松坂忠則著『国字問題の本質』(弘文堂、一九四二)から、第一章「文字から見た現代文化」の第二節「漢字と国民教育」を紹介している。本日は、その三回目。昨日、紹介した部分のあと、一行あけ、次のように続く。
義務教育は、六年制度のこれまでとしても、できるだけ一人前の社会人を作ることを目ざしていたのであるから、このリソウからいえば、実社会に五、〇〇〇の漢字が用いられているならば、六年間にそれだけのものを教えるべきであった。しかし実際は、一、三六二字を教えたに過ぎない。しかも実際は、六年を出る時のコドモらが書き得る数は、五百字前後であった。
この書取能力の調べも、私らがカナモジカイの事業として昭和十年〔一九三五〕の春に、東京市内の十二の小学校の一、四七九名について行ったのであるが、この調べに代るほどのものは未だどこからも発表されていない。そのくわしい内容はあとでのべる。
ともかくも、六年間に一千字あまりしか教えておらす、しかも五百字しかおぼえられないとゆう、この数字が、そのままに、漢字の数の多過ぎるために生ずるフタンの大きさを告白しているであろう。
漢字をおぼえることの第二のナヤミは、読みかえのわずらわしさにある。このナヤミは、漢字の本家たるシナにはないナヤミである。シナでは、一つの字には一つの読み方しかない。まれに二つあっても、それは日本の例でいえば、「由」を「ユ」とも「ユウ」とも読むたぐいであって、同じチスジの読み方に限られている。たとえば「上海」の「海」は、山海関でも、海口でも、すべて「ハイ」である。ところが日本では、現在の小学校の読本〈トクホン〉では、二年生の時に「海軍」で「カイ」と教わり、三年生になって「海べ」で「ウミ」と教わり、六年生になれば「ウナ」と読む「海原」が出て来るしかけになっている。
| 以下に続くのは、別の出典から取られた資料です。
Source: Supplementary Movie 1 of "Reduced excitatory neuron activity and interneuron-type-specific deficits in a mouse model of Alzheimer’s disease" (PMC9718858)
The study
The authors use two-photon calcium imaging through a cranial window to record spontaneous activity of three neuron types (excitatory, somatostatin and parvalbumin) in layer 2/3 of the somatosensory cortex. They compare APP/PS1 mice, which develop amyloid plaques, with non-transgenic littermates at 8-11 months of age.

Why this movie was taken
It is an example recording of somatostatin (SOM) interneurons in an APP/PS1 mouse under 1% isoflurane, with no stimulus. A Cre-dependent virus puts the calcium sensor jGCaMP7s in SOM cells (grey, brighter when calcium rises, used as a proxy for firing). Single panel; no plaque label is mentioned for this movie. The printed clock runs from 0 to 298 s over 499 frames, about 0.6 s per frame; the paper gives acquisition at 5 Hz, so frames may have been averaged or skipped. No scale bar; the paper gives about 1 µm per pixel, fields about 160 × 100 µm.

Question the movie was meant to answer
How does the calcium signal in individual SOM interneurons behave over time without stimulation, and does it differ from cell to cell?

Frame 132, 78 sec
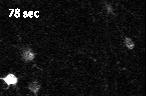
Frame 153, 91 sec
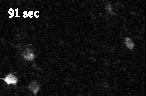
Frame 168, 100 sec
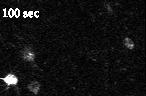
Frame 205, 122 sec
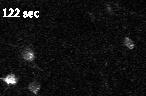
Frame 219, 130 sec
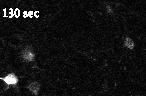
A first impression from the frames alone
Edge structure, connecting process and distant cell light up together at some events and separately at others. Seen: at about 93 s the distant soma, the edge structure and a straight thin process between them brighten in the same frame, and similar joint activity occurs near 281 and 288 to 289 s. At about 84 to 88 s the edge structure and process brighten without the distant soma, and at 237 to 240 s the distant soma brightens without them. Inference: the simplest reading is a second SOM cell mostly outside the focal plane that sometimes fires with the distant cell through common input or gap junctions. Alternatively, the process and edge structure belong to the distant cell's own dendritic tree, in which case the movie shows both a dendrite-restricted calcium event and somatic bursts that fail to invade the dendrite. The second possibility would be more unusual.

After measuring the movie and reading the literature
Two neighbouring inhibitory neurons sometimes fire together
In one recording from an anaesthetised Alzheimer's-model mouse, an inhibitory nerve cell and a branched structure about 35-40 micrometres away lit up together at 6 of the cell's 10 bursts, far above chance, but each also lit up alone, and the fibre between them follows the branched structure and runs past the cell, so they are most likely two separate cells.

Identity cannot be proved without a z-stack or cell fill, and the cause of joint firing cannot be tested at 0.6 s per frame. What follows concerns one pair in one recording, picked because it looked joint.

The description is right. At about 93 s the distant soma, the edge structure and the fibre between them brighten together, and again near 281 and 289 s. Soma and edge structure are also joint at about 39, 51 and 63 s, which the reader missed. In all, 6 of 10 soma onsets fall within one frame of an edge onset; 0.7 is expected and none of 479 time shifts matched it. A stricter detector found fewer coincidences and lost significance at its highest threshold. Each also acts alone: 4 of 10 soma onsets, including 237-240 s, and 6 of 12 edge onsets, including 84-88 s. The soma does not shift, and three other somatostatin (SOM) cells are uncorrelated with the pair, so focus or gain is unlikely.

Whose fibre is it? In 345 frames with the soma quiet, the diagonal fibre, a vertical fibre and a third streak all follow the edge structure (r 0.52, 0.57, 0.34). So does a strip just left of the soma (0.39), while the soma core (-0.01) and a mirror strip on its right (-0.01) do not. The fibre therefore runs past the soma. When only the soma fires, no fibre lights up. I infer a second cell, largely outside the plane or frame. Against this, a small soma link remains in the fibre once edge activity is removed (0.175), mostly from the 93 s event (0.093 without it, p = 0.058). Dendritic events within a single cell are thus unlikely but not excluded.

Why together? Shared network input is plausible but weakly supported. Background brightening is larger on average at joint events, but clear in only 3 of 6, and the difference from edge-only events is not significant (p = 0.07). Removing background lowers the soma-edge correlation from 0.30 to 0.15-0.21 without abolishing it. Electrical coupling, known for SOM cells, remains open.

The paper already plots this soma: all ten peaks of Supplementary Fig. 1a match my onsets by eye. It pools SOM pair correlations. The edge structure and fibre are not plotted in the figures I viewed. Nearby SST cells correlated at about 0.3, among others that ignore their neighbours, are already described in visual cortex (PMC6557841). What is left is one more example, in a different mouse and area.

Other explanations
1. Edge structure and process are the distant cell's own dendrite, with dendrite-only events and bursts that fail to invade: about 6%. For: the process reaches the soma's margin; 6 of 10 soma onsets coincide with edge onsets; a small soma link remains in the process. Against: the fibre continues past the soma while the soma core stays uncorrelated, the edge structure has other branches that follow it, and soma-only events show no dendrite. Not excluded without anatomy.
2. Two cells, electrical coupling as main cause of joint events: about 25%. For: 4 same-frame onsets; residual correlation after background removal; SOM cells form electrical synapses (stated in PMC5601977). Against: 4 of 10 soma and 6 of 12 edge onsets are alone. Cannot be tested at 0.6 s per frame.
3. Two cells, direct or indirect shared synaptic input private to the pair: about 15%, not separable from 2.
4. Chance: about 1%. No shift matched, but the pair was picked because it looked joint and is one of 10 possible pairs measured.
5. Focus, gain or compression artefact: about 3%. Stable centroid and separable events.
6. Light spread between regions: cannot make the soma rises, since the soma is flat in edge-only events; may add to the lower process at 93 s.

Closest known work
PMC6557841 (opened), nearest: L2/3 SST cells in mouse V1, two-photon calcium imaging. 107 of 184 active cells were correlated with SST neighbours (median r 0.32, clustered, falling beyond 100 µm); 77 of 184 were active but uncorrelated. Patch recordings under isoflurane or urethane found network-coupled and uncoupled SST cells. Same: one nearby pair with r about 0.3 among active cells that ignore it. Differs: healthy V1, calcium imaging in awake mice, somata. What is left as new: only the individual example in APP/PS1 S1.
PMC9718858 (source, opened): this soma's trace and pooled SOM pair correlations; not the edge structure or pair.
PMC5601977 (opened): commentary citing slice evidence that SOM cells couple electrically; no in vivo pair.
PMC9640570 (abstract only): local dendritic spikes in hippocampal PV cells in vivo; bears only on rival 1.
PMC5519560 (abstract only): neuropil fluctuations coherent across cortex; bears on shared background.

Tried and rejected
- Strict peak detection: 3 coincidences at z > 4, not significant at z > 5. I then used a before/after step detector, chosen after seeing this, because edge events are slower; its result (6 of 10) may be somewhat favoured by that choice.
- Does the process follow the soma more in joint events? Process/edge gain 0.19-0.47 joint, 0.21-0.42 edge-only, except 1.08 near frame 484 with a raised baseline. Inconclusive; partial correlation leaves a small soma link.
- My first draft said the background brightens at joint events in general: narrowed, since it clearly does so in 3 of 6 and joint versus edge-only is not significant.
- Motion or focus as cause: no consistent shift.
- Movie 2 as negative control: fails, all PV pairs correlate.

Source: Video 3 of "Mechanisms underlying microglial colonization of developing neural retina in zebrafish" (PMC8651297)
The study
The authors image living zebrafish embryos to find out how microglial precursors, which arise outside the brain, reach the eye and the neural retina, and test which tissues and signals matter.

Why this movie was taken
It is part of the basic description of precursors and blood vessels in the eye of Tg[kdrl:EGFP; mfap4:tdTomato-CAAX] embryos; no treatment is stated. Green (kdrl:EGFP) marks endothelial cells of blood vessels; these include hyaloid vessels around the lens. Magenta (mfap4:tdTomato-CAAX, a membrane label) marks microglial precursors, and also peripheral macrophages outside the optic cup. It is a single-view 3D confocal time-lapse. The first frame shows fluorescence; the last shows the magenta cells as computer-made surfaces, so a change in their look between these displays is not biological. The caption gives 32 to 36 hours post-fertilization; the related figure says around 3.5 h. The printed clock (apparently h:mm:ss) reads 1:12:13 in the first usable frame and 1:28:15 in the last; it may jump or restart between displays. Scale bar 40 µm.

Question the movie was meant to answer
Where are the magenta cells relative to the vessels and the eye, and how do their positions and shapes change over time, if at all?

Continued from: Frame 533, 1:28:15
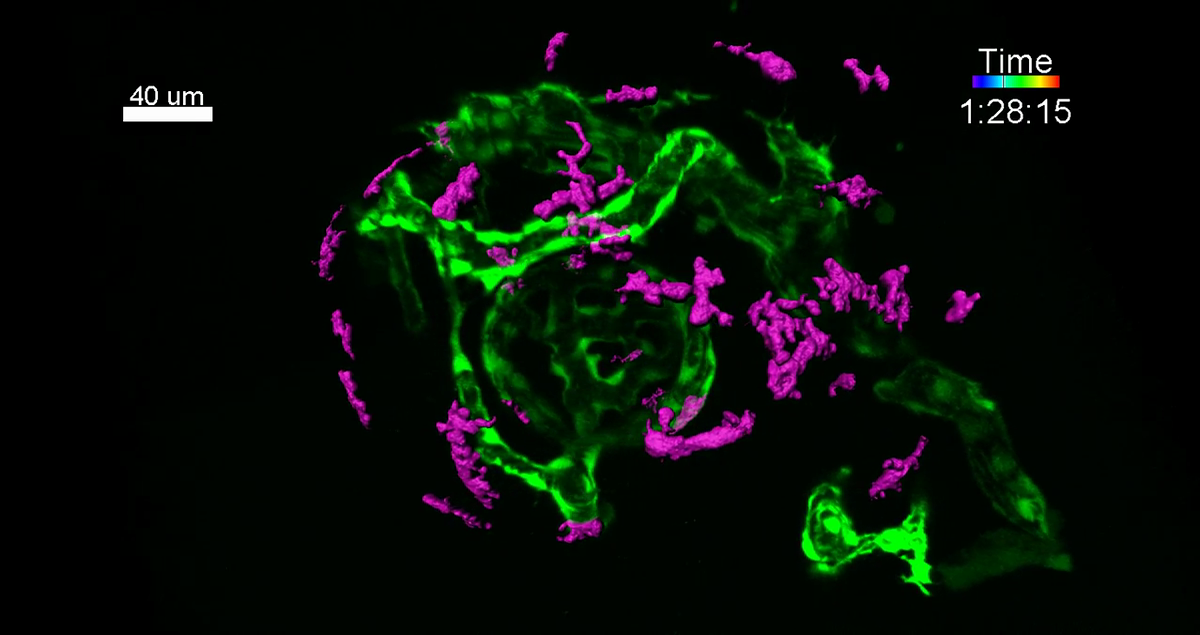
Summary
Macrophage-lineage precursors crawl individually around and over a vascular bed that is already largely built. At 1:12 the kdrl-positive endothelium forms a hyaloid basket around the lens and brighter vessels on the eye's outer face, both running to a ventral stalk, probably at the choroid fissure. Between 1:12 and 4:08, in 22 views about eight minutes apart, most vessels keep their layout while precursors branch, elongate, compact and relocate, some by about 35 µm in 25 minutes. Movement goes both toward and away from the lens. The stalk is visited repeatedly: its base cell slides aside by 1:37, other cells lie against it at about 1:45, 2:08 and 2:32, its base is reoccupied by 2:48, and a cell lies across it from 3:53.

The clock then restarts with cells shown as surfaces. These replay the views of 1:12 and 1:21, so they add depth but no new events. At 1:28:15 the clock stops and the eye turns through a full circle with cell shapes unchanged; only the last two frames step on to the next view, already seen at 1:30 in fluorescence. The turn separates a layer of large, flattened cells on the outer eye surface from smaller cells near the hyaloid network, and shows that many apparent vessel contacts were overlap.

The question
The movie answers this partly. Precursors clearly change position and shape from 1:12 to 4:08. Their paths are uncertain because the images refresh only about every eight minutes, so cell identities can be confused.

The turning views show where cells lie at one moment. About five small cells lie within roughly 5 µm of hyaloid endothelium at their nearest point. The stalk-end cell and a few dorsal cells lie against the outer vessels, and the large ventral cell lies beside one. Many larger cells lie on the outer eye surface, 30–60 µm from the nearest labelled vessel, and are probably peripheral macrophages. Contact is unproven, and with the retina unlabelled, so is retinal entry. Without treatment, the movie cannot show whether vessels guide cells, although a companion movie at 30 hours shows a precursor moving along an ocular vessel.

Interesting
1. Precursors repeatedly occupy and leave the stalk, and some arrive from the side rather than moving steadily inward. This could mean the probable choroid fissure is a two-way checkpoint rather than a one-way entrance. Changing occupancy is fairly certain, but return by the same cell is not. Photoconverting single precursors and imaging every minute, with the fissure labelled, would test it.

2. A dorsal endothelial sprout, present at 1:12 with a macrophage overlying it, puts out a thin bridge to a second plexus between about 1:45 and 2:08 and is thicker by 2:48. It is probably anastomosis, perhaps macrophage-assisted. I am moderately confident in the bridge and have little evidence for assistance. Faster imaging with a junction or lumen marker, then macrophage depletion, would test both.

3. Cells that look slender in an arc around the eye turn out to be broad and lobed when seen face-on: many are about 25–60 µm long but only 5–10 µm thick. Their slenderness is therefore mostly an edge-on view of cells flattened against the eye, not a distinct shape class. Confinement between the eye and overlying tissue could flatten them; that cause is a guess. Labelling the eye boundary and basement membrane, and following cells as they leave this surface, would test it.

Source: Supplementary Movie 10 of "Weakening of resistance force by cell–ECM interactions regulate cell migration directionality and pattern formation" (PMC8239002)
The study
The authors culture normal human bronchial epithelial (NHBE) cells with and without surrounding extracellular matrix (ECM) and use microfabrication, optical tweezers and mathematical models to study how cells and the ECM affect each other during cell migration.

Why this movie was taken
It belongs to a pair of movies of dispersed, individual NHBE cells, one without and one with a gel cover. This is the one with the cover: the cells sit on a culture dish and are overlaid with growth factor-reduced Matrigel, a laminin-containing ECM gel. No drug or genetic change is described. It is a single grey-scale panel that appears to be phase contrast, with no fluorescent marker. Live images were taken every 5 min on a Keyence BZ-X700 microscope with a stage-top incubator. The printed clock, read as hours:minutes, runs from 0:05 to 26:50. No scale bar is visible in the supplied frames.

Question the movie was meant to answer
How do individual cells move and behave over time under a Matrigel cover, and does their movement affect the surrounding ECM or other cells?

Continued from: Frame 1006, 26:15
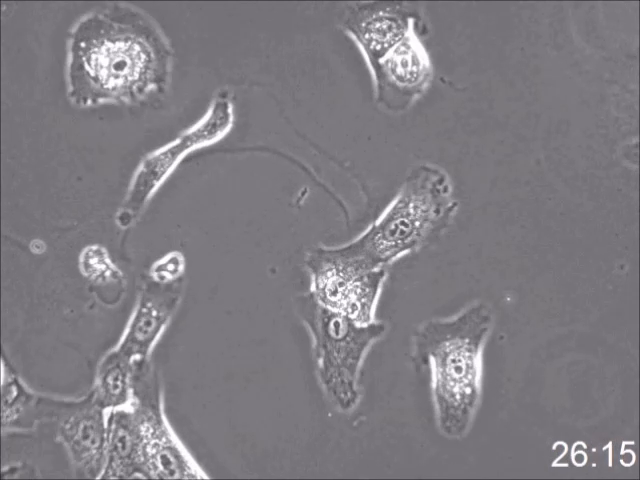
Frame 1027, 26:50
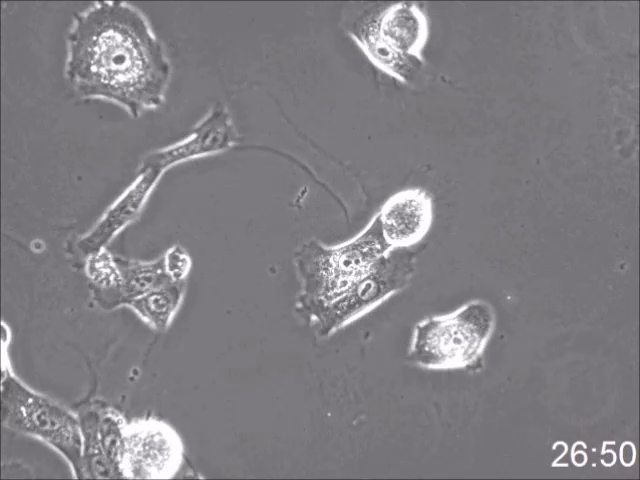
The newborn cells spread along the arch imprint in opposite directions, as their parent had travelled it. From 26:25 the upper one turns its front onto the bare line and bends along it by 26:45, then partly withdraws by 26:50. The lower one travels down the left limb and reaches the shrunken granular body left by the column, while a thin neck keeps the sisters joined. Parted Matrigel probably offers the easier path, though adhesive residue, or fibres left as the parent rounded, are not excluded.

The column breaks by 26:35: its upper two cells recoil into a compact group and leave curved lines below, probably because contraction overcame their junction to the lower cells.

The right-hand cluster's upper cell rounds between 26:40 and 26:50 and its nuclear outline fades, suggesting mitotic entry, yet it stays attached. A lower-left cell and one of the top pair also round, perhaps for the same reason, but the movie ends before any division. The lone lower-right cell keeps its nucleus visible as it shortens, so tail release fits better.

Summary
Bronchial epithelial cells crawl under Matrigel by pushing out lamellae, gripping, contracting and releasing their rears, and curved marks remain where their edges had been. In the first 90 minutes, scattered cells repolarize within minutes and often turn away after contact; one backs into its own trail by 1:00, and a forked mark reappears unchanged after a cell has lain over it. By 4:15, five have gathered and stay joined. From 4:35 to 6:05, two leave that cluster in succession along one line and a third starts to follow. The cells later form a file whose inner edge leaves a long arc (8:20). They extend back along it (10:45), break and rejoin across it (12:25–13:35), and form a branched strand (17:35). After the strand breaks by 19:25, the bare curve keeps its shape, and single cells follow it. One divides there by 25:40, and its daughters extend both ways along it by 26:50. Other cells divide at 4:25, 17:40 and 23:10, and at least one probably dies. Contraction and adhesion probably build and break the strands, while altered gel biases their routes.

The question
The movie answers partly. Covered cells change shape rapidly, reverse, pair and split, and form strands, although some lone cells barely travel. Their movement very probably alters the matrix: dark lines lasting at least half an hour are common in ground the cells have left, and nearly absent in the uncovered companion movie, so the visible marks seem to need the gel. Reuse is also stronger under the cover. In each 5-min step, cells entered about 14% of adjoining ground vacated more than an hour earlier but 3% of ground never visited; without the cover, the figures were about 29% and 17%. The old-to-new ratio stayed higher under the cover at every setting tried, although at the strictest it barely differed. This is one field per condition, with approximate outlines. The successive followers at 6:05 and the bare arc at 26:50 are the best single examples. Lines that stay curved after cells let go favour creased or parted gel over taut fibres, and cells can plastically open lasting channels in a basement-membrane-like hydrogel [PMC6175826]. However, phase contrast cannot identify the lines or measure gel displacement; adhesive residue, slack fibres and cell-cell pulling may contribute.

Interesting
First, encounters shift from frequent separation (before 1:30) to longer-lived groups (4:15 onward), yet these groups keep breaking (5:10, 8:05, 12:25, 18:30) and often rejoin along a line. Cadherin junctions may mature, or tracks may bring cells back together. I am moderately sure of the shift, unsure of the cause. E-cadherin imaging and blocking antibodies would test it.

Second, the upper-left and lower-right lone cells keep their centres within about one cell diameter of their starting places for almost 27 hours while repeatedly changing shape. Each may be confined by its own gel cavity, held by its own adhesive footprint, as in MDCK cells on fibronectin [PMC8257581], or be intrinsically less motile. I am confident of the limited travel only. Cutting an artificial channel beside them, or adding cells to dishes already conditioned by others, would separate these.

Third, daughters born on the arc spread along it (25:40–26:50), so a matrix imprint may orient cells after division. My confidence is low, from one clear case with the sisters still attached, and daughters elsewhere respread into their mother's footprint without any gel track [PMC7614879]. Measuring spreading angles for many divisions on and off laser-cut tracks, including laminin-free gels, would test geometry against adhesive cues.

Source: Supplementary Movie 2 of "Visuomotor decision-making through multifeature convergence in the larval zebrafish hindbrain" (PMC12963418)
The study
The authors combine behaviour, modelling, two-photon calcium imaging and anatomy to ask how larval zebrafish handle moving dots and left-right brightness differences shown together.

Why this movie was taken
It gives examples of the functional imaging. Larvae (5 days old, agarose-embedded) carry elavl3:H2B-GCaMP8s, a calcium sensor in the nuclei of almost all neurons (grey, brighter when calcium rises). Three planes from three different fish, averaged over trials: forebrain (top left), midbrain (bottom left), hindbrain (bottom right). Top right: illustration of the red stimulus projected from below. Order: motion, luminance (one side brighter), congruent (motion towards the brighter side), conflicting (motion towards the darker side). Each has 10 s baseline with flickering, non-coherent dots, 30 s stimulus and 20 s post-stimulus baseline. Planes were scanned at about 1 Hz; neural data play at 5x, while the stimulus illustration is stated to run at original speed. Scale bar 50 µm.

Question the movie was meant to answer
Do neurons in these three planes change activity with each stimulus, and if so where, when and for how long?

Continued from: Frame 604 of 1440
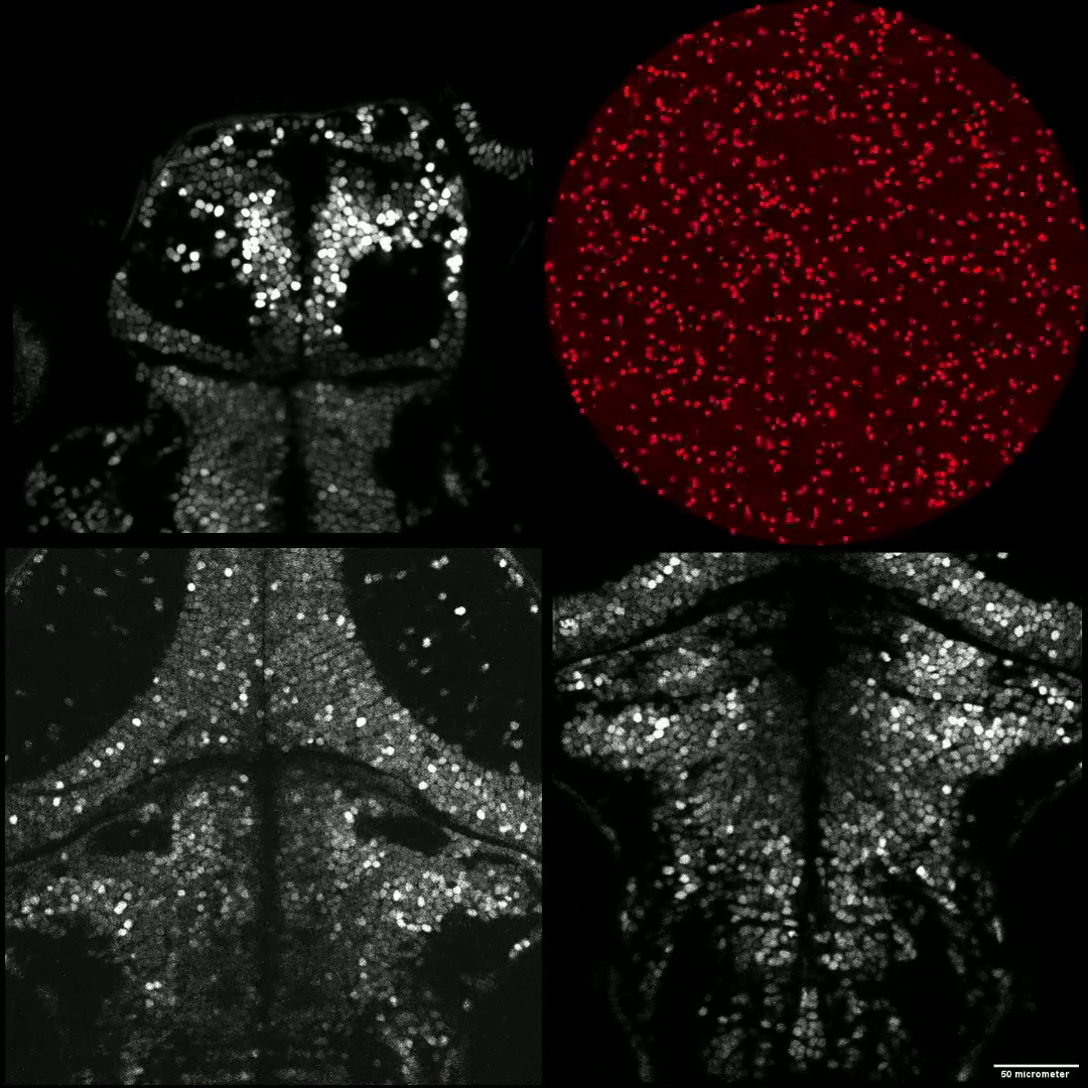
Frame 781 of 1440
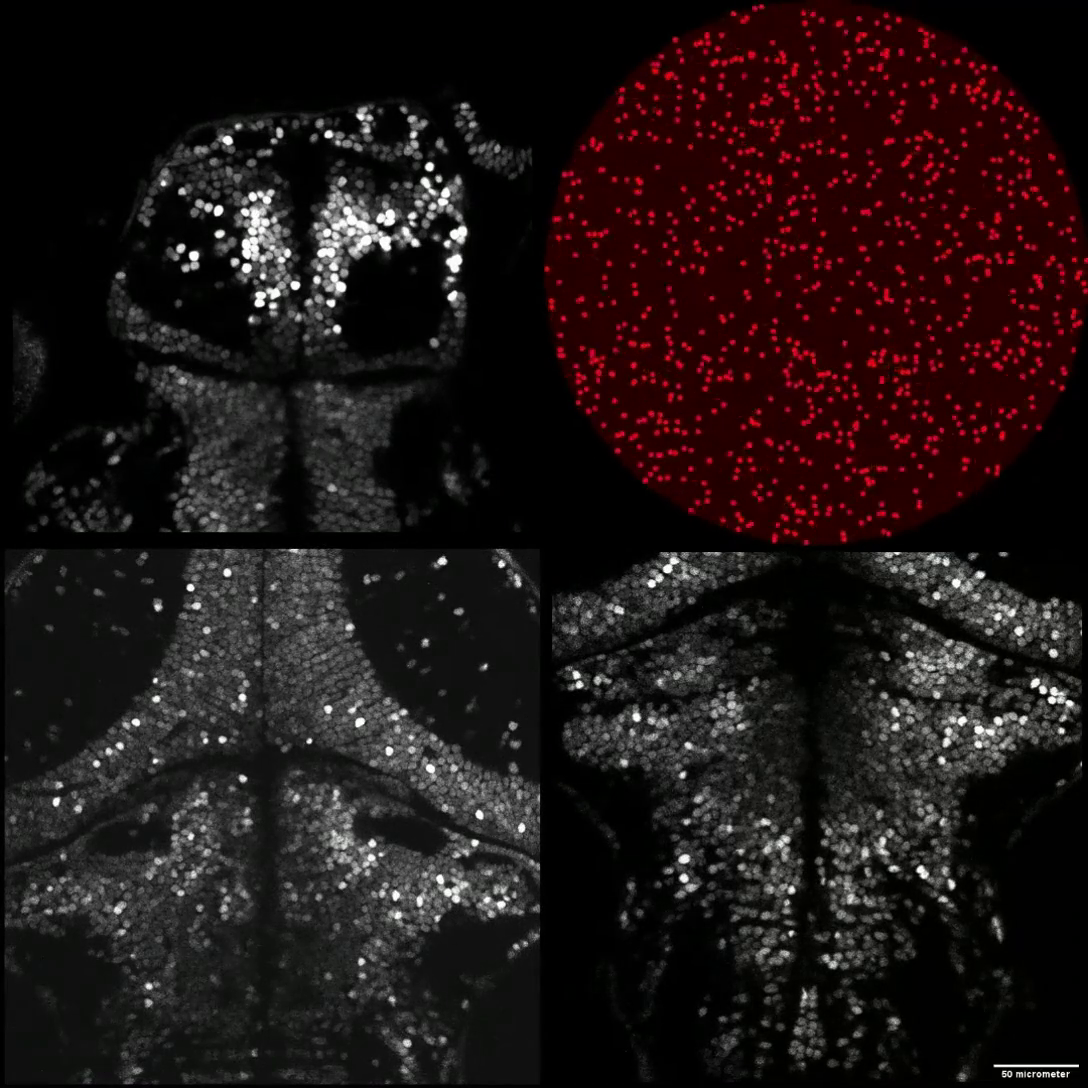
The return to even light excites the tectum again in the hindbrain-plane fish, this time on both sides. Its tectal nuclei brighten about 2 to 3 s after offset, almost equally on the side opposite the formerly bright half and on the other, then fade over roughly 10 s. One side therefore probably responds to dimming and the other to brightening, so cells signalling light change in either direction fit better than ON input alone. The midbrain-plane fish does not show this caudally: its raised tectum only decays slowly, while rostral periventricular nuclei on that side brighten. Diencephalic nuclei also rise modestly at offset.

The lateral hindbrain nuclei in the midbrain plane fade over the first 10 s or so, then brighten abruptly on both sides about 15 s after offset, with no cue to explain it. This repeats their late rise during the stimulus and again argues against simple tracking of a brightness difference.

By the stated timing, the interval then crosses into the congruent block's baseline, where an abrupt whole-plane change marks a separate trial average. Nuclei beside the hindbrain neuropil dim on both sides through this baseline, but those on one side stay brighter up to the cue, an imbalance already present late in the previous block. No directional cue has acted yet, so it is probably carry-over from earlier trials or ongoing bias. Telencephalic nuclei remain essentially unchanged.

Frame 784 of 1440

この外に、三年生の読本には「えび」があり、六年生のには「いるか」があるが、実社会ではこれを「海老」、「海豚」と書いているし、まだ、海女【アマ】、海苔【ノリ】、海鼠【ナマコ】、海月【クラゲ】、海豹【アザラシ】などもひかえている。読み方が一種類しか無い漢字は、日本においては、字音のない和字のほかには、「菊」のように字音のみのものが、ごくまれにあるだけである。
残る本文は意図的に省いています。